彼女は、第一志望は女子学院でその他10数校受けたがことごとく落ちた。
どこにも受からなかった。
もちろん大騒ぎになった。
泣いて騒いだってどこかに受かるわけではない。実力の問題だ。
けれど、泣いて騒いで暴れる。
そして、家庭教師に絶対良くなる学校ですよと勧められた新規開校の学校の二次募集の試験を受け、ようやく合格した。

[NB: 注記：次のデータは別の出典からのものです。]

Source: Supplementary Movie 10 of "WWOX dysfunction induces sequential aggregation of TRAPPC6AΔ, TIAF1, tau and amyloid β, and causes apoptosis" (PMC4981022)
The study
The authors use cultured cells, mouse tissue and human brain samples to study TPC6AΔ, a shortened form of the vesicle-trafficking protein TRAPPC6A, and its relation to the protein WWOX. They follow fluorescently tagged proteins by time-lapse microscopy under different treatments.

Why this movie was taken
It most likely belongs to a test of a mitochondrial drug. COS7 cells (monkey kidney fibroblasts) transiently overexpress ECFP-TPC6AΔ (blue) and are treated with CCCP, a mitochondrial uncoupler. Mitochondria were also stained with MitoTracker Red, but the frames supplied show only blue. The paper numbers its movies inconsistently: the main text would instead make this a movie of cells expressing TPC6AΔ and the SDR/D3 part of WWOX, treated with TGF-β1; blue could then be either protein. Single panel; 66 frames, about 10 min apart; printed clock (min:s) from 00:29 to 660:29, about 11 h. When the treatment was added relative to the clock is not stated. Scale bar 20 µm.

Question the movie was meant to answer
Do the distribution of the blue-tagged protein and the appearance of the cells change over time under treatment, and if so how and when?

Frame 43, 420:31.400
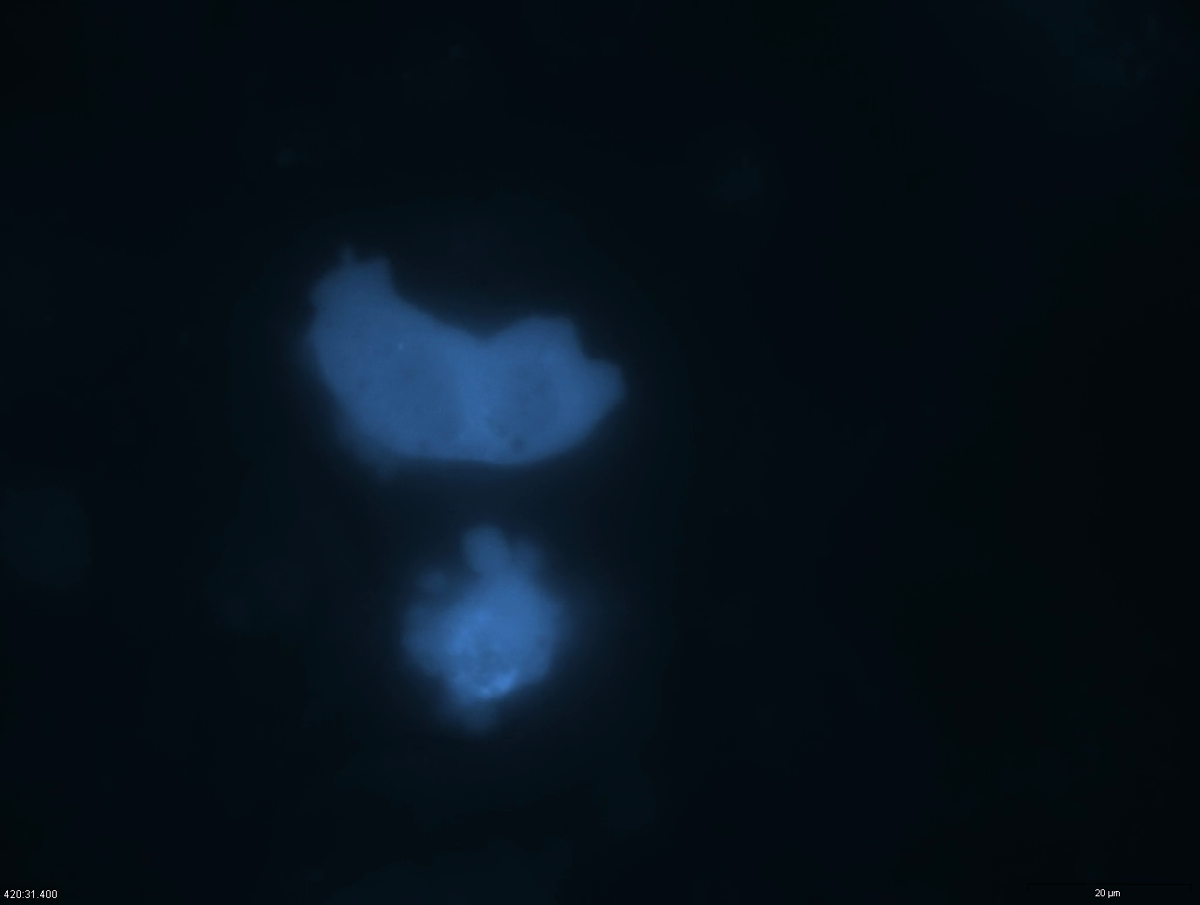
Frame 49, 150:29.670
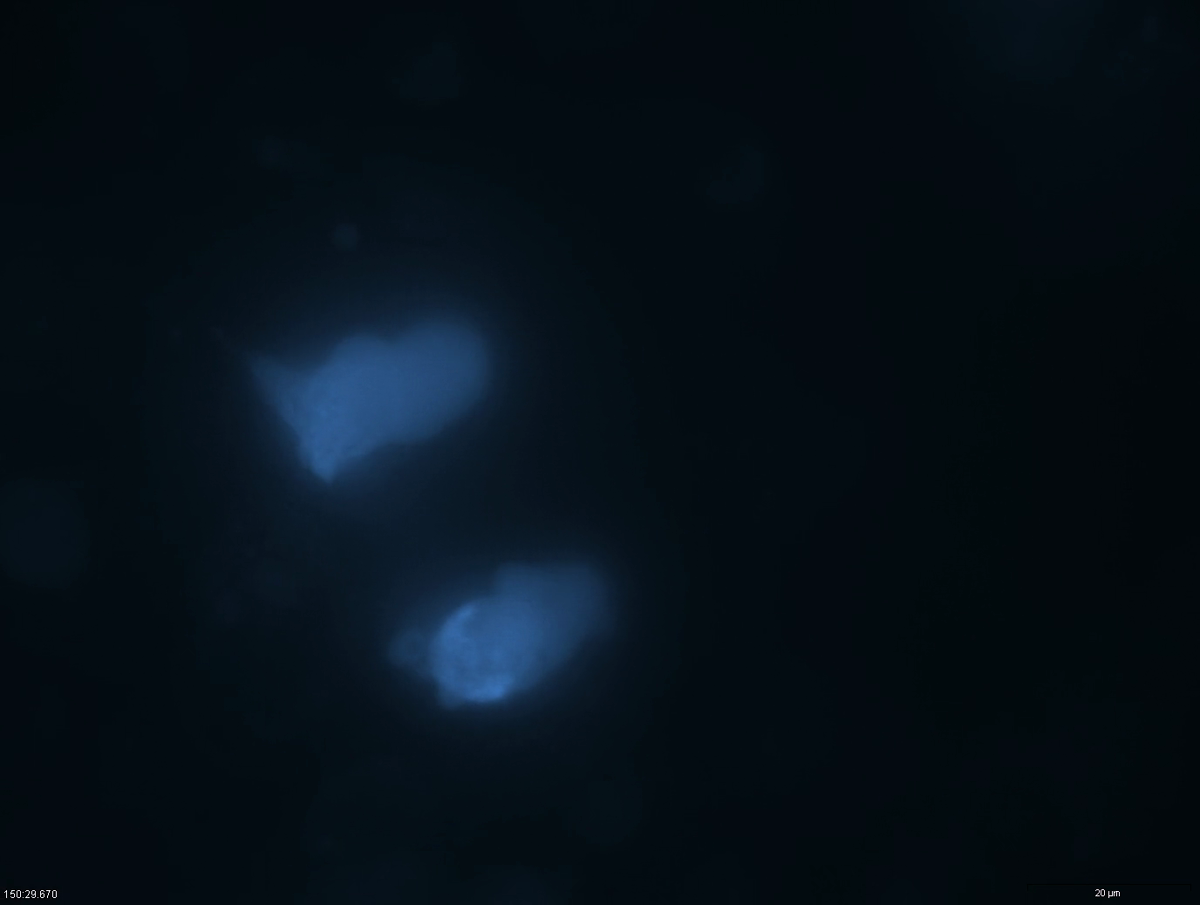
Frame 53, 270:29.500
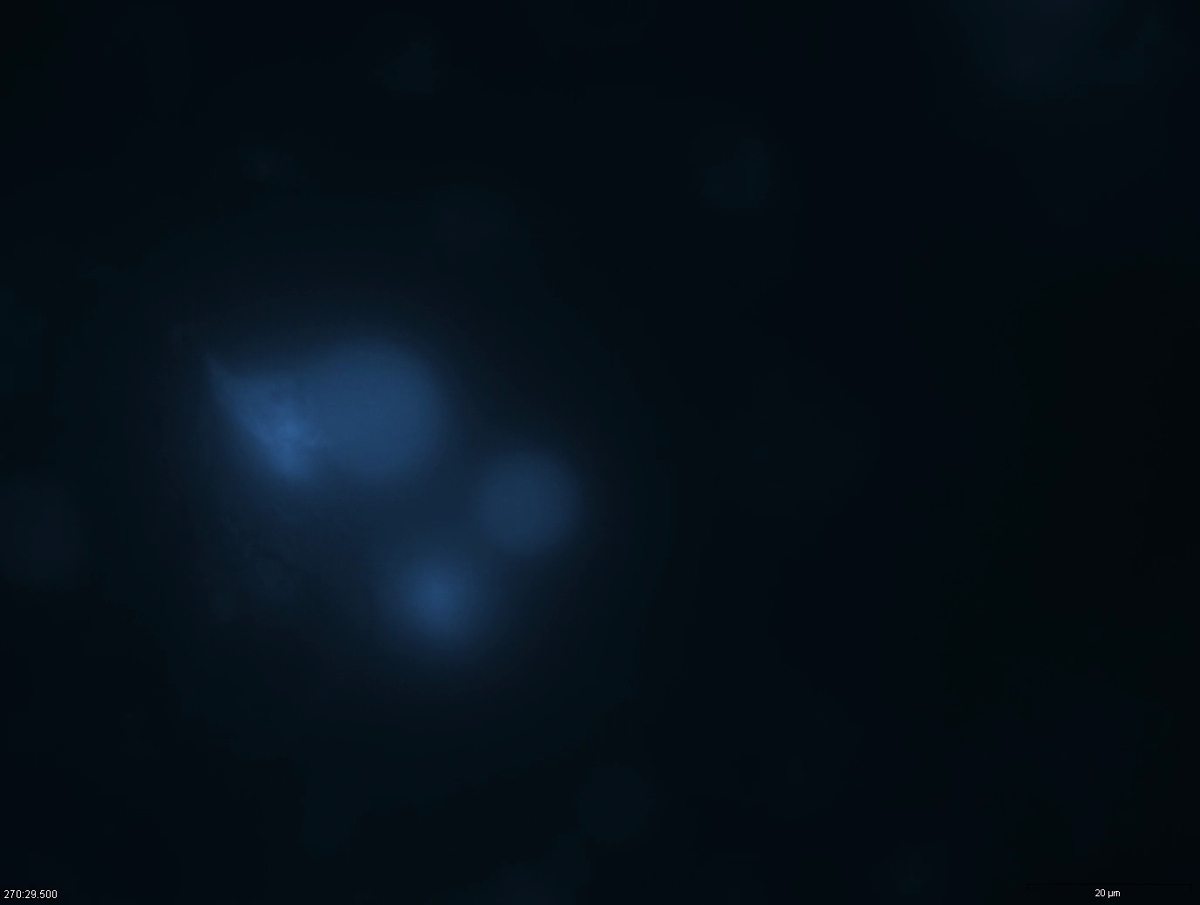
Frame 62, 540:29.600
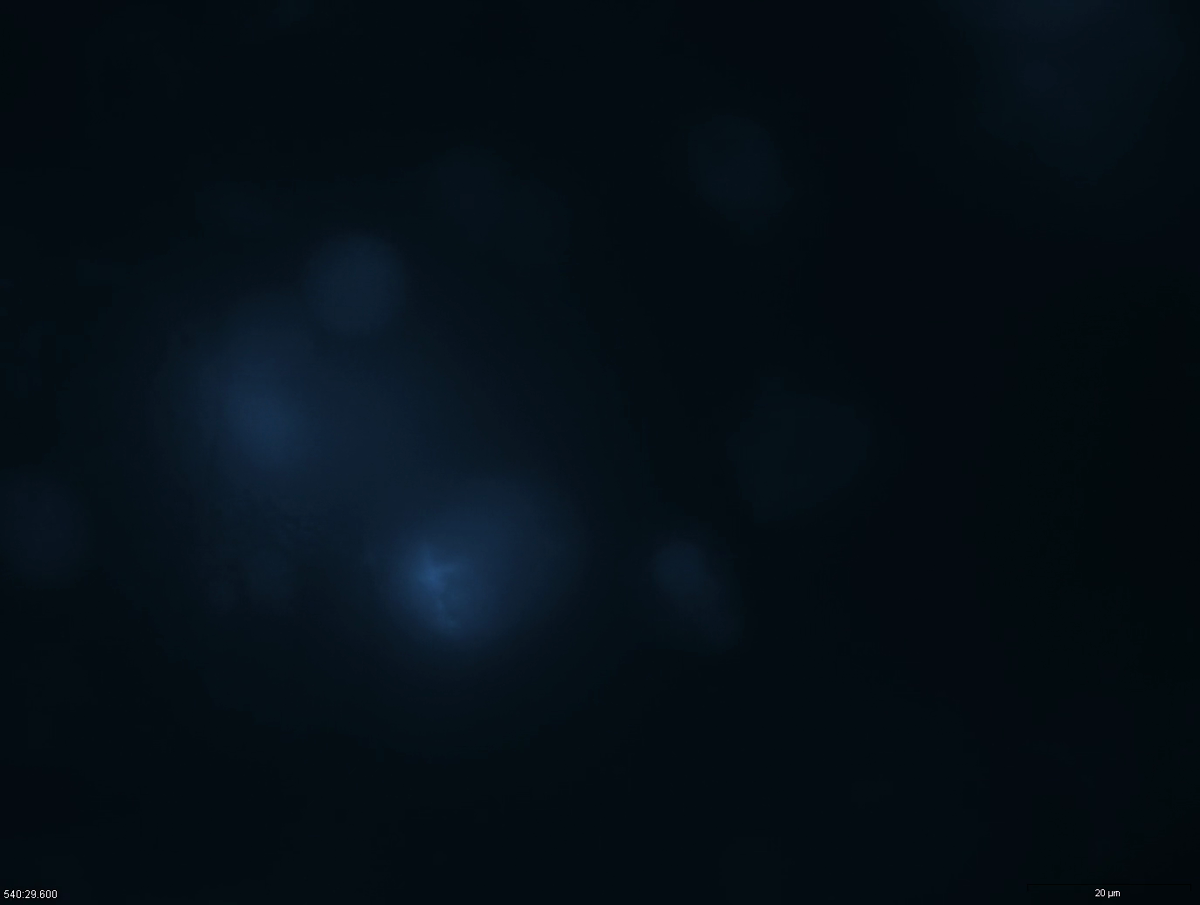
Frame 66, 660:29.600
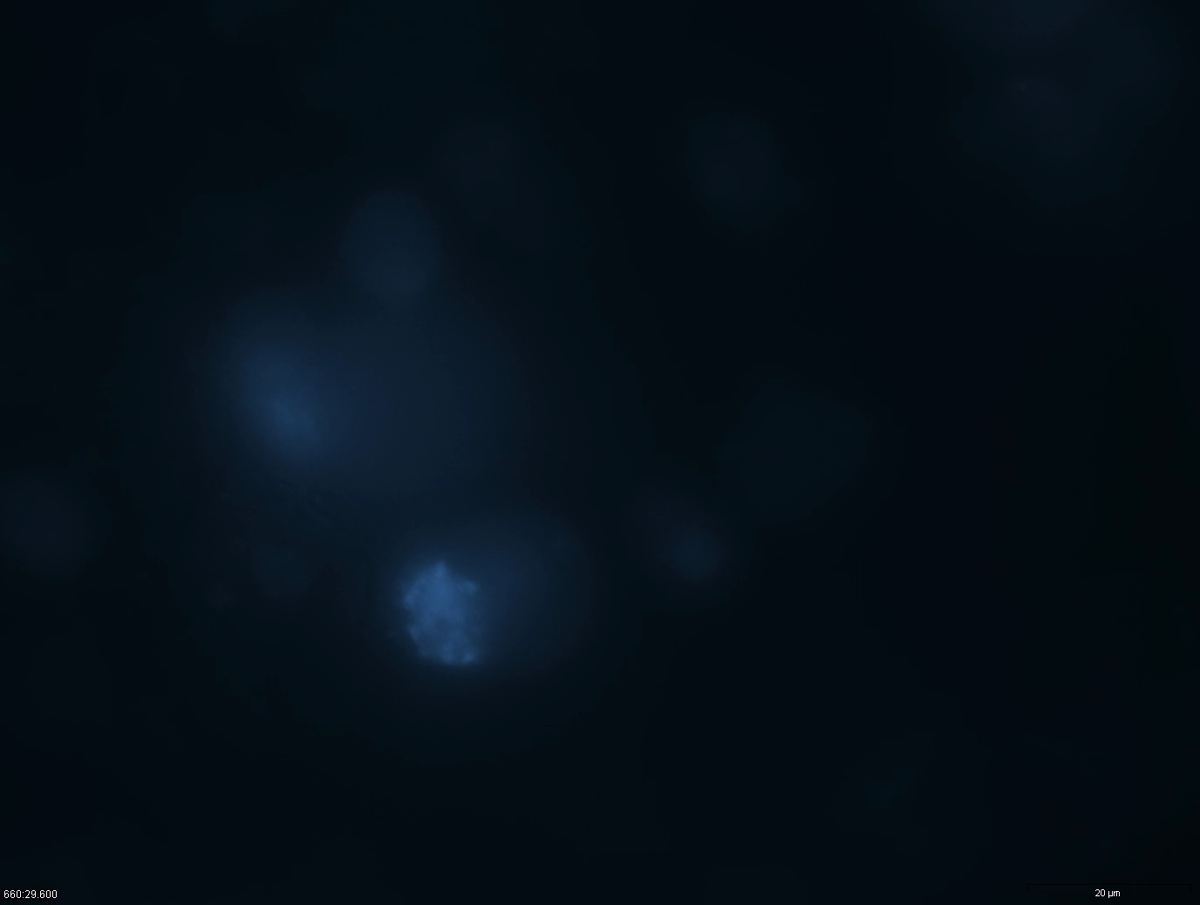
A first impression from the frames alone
A granular fraction of the tagged protein stays in the dying cell after most of the soluble signal has gone. Seen: the lower body is smooth or mottled at frame 51. From about frame 55 it is clearly granular, and at frames 64-66 it is a sharp, knobbly clump beside a faded lobe. The earlier comparison with the MitoTracker overlay found that the protein avoids mitochondria early but partly shares their pattern here. Established: the shortened TRAPPC6A form has been reported to aggregate and to be linked to mitochondria in apoptosis. Inference: an immobile pool exists and resists leakage. Binding to damaged mitochondria, true aggregation, or simple trapping among crowded organelles could each produce it. Loss of soluble protein may also unmask a small bound pool that was present all along, so the reversal need not be a relocation.

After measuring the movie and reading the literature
Grainy protein remnant left in a dead cell
In one dying cell the smooth glow of a tagged protein roughly halves and a grainy clump stays visible for hours; the graininess was already that strong before the loss, so the clump is more likely uncovered than newly formed, though no control shows whether this protein is special.

No free-ECFP control, permeability dye or FRAP exists for this cell, so whether the remnant is specific to this protein, bound, or revealed by lysis is untested. What follows rests on one measured cell.

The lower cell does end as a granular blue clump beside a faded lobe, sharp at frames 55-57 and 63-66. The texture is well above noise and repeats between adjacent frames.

合格したんだからめでたいのに、家の中は相変わらず泣くわ暴れるわの大騒ぎ。
ある日、私は、祖母と伯母と叔父に呼び出される。
三人に囲まれ正座させられ、こう言われた。

「従妹が新しい学校に受かったことをどう思うか。」
「良かったと思いますけど。」
「お前は東邦で、従妹が××校で、お前は恥ずかしくないのか。」
「・・・? ××は別に恥ずかしい学校ではないと思いますけど。」
「違う!お前だけ良い学校に受かって、従妹は惨めな思いをしていることに対して恥ずかしくないのかと言ってるんだ」
「言っている意味がよく分からないんですけど・・・。」

「お前だけが良い学校に入って何様のつもりだって言ってんだよ!」

そして、3人から代わる代わる罵られた。
言葉が出なかった。
むちゃくちゃだ。そんなの。と思いながらも、黙って我慢してその場を凌いだ。

きっとこの「何様のつもりだ」を私は一生忘れないと思う。
つらい思い出というよりは、何だかバカバカしくて笑ってしまう思い出として。